In the case of a sorted array, we could use LastGatherer from the article:
List<T> resList = Stream.of(data)
.gather(new LastGatherer<>(k))
.toList();
return resList.get(0);
However, our array is unsorted, so we need to modify the gatherer and use a data structure that would give us the same result without sorting. We can achieve this using a binary heap. More specifically, its Java implementation: PriorityQueue. Let's make the changes.

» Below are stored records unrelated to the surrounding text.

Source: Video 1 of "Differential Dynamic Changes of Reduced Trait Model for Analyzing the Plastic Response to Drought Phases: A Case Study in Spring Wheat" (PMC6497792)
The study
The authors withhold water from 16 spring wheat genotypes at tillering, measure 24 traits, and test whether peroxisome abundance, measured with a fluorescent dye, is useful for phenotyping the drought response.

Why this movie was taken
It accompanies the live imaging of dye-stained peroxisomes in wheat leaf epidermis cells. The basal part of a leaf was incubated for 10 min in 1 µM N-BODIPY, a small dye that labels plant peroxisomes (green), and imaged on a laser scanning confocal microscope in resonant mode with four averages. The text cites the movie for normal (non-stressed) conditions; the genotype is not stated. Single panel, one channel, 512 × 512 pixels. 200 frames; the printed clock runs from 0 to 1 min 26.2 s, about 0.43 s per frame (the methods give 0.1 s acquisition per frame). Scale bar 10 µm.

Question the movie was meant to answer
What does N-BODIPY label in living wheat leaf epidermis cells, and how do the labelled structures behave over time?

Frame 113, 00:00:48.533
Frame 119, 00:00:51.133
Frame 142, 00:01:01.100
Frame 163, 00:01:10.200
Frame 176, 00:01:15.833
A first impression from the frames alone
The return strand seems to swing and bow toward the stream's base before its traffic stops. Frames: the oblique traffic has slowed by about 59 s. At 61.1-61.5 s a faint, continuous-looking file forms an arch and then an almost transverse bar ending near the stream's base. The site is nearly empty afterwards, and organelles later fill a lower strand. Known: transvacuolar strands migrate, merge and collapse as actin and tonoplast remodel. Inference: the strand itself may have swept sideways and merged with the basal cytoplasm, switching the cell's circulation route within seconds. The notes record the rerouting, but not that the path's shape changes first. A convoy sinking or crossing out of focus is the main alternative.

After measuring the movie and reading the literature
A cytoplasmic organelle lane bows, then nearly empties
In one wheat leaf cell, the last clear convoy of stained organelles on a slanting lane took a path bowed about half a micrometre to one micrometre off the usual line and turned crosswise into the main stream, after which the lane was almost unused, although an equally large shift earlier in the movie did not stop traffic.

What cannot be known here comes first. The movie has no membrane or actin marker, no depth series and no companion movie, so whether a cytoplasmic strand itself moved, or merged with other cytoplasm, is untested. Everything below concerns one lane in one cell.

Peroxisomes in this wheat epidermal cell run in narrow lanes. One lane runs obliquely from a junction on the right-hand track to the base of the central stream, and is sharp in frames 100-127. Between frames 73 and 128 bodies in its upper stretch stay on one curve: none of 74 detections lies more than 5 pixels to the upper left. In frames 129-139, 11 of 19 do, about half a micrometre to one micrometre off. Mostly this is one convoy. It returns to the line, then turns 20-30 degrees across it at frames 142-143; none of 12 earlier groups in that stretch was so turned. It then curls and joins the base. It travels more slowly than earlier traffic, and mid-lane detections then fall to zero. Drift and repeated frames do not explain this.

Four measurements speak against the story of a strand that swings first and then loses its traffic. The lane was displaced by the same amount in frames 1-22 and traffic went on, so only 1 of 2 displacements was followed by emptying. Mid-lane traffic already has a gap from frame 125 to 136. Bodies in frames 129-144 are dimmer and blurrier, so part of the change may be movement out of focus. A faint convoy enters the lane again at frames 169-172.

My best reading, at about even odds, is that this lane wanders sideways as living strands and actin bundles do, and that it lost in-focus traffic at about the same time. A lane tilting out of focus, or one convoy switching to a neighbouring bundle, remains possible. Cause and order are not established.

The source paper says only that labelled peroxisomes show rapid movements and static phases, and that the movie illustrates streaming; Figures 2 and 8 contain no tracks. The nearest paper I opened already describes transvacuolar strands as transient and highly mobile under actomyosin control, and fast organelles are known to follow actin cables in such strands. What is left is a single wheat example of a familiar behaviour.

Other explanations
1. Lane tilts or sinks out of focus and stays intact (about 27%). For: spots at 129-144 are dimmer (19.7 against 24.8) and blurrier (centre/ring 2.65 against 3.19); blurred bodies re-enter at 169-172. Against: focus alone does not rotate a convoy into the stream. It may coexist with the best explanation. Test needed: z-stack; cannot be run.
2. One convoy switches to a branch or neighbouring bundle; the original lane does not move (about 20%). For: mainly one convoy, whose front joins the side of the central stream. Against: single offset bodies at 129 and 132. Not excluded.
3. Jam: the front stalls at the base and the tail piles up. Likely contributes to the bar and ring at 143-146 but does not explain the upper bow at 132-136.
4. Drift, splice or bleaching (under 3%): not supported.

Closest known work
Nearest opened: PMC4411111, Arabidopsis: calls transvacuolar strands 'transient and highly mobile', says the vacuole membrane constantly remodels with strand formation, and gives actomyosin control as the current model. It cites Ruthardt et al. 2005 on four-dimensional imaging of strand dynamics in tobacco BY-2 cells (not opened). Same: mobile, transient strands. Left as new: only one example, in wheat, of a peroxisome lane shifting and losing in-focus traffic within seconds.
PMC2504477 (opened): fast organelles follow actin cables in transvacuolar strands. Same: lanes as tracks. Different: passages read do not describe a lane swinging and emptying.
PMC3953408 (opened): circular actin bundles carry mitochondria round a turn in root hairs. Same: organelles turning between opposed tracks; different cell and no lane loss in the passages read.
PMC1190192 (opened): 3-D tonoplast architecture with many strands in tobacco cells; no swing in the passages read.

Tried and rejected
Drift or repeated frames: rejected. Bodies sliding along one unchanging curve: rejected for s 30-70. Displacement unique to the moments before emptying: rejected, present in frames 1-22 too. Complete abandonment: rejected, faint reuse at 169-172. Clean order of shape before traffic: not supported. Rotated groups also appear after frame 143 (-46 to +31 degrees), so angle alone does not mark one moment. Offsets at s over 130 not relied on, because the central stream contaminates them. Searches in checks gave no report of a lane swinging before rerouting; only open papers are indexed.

The initializer will now look like:
@Override
public Supplier<PriorityQueue<T>> initializer() {
return PriorityQueue::new;
}
We need to update the integrator as PriorityQueue has a slightly different interface, so we replace removeFirst with poll:
@Override
public Integrator<PriorityQueue<T>, T, T> integrator() {
return Integrator.ofGreedy(((state, element, _) -> {
state.offer(element);
if(state.size() > n) {
state.poll();
}
return true;
} ));
}
The finisher would mostly remain the same. Viktor Klang pointed out that for downstream can be rejecting the elements so we need to check that condition before starting pushing down and after each push:
@Override
public BiConsumer<PriorityQueue<T>, Downstream<? super T>> finisher() {
return (state, downstream) -> {
// The downstream might be rejecting so we check
// before starting, and on each push.
boolean accepting = !downstream.isRejecting();
if(accepting) {
T elem = state.poll();
while(elem != null) {
accepting = downstream.push(elem);
if(!accepting) { break; }
elem = state.poll();
}
}
// if the downstream stopped accepting at some point
if(!accepting)
state.clear();
};
}
That's it. The input can now be any unsorted sequence of integers!
To make it easier for the reader to try, here is the complete code of the new gatherer:
private record MaxNElements<T>(int n) implements Gatherer<T, PriorityQueue<T>, T> {
@Override
public Supplier<PriorityQueue<T>> initializer() {
return PriorityQueue::new;
}
@Override
public Integrator<PriorityQueue<T>, T, T> integrator() {
return Integrator.ofGreedy(((state, element, _) -> {
state.offer(element);
if(state.size() > n) {
state.poll();
}
return true;
} ));
}
@Override
public BiConsumer<PriorityQueue<T>, Downstream<? super T>> finisher() {
return (state, downstream) -> {
// The downstream might be rejecting so we need to check the condition before
// starting, as well as the result of each push.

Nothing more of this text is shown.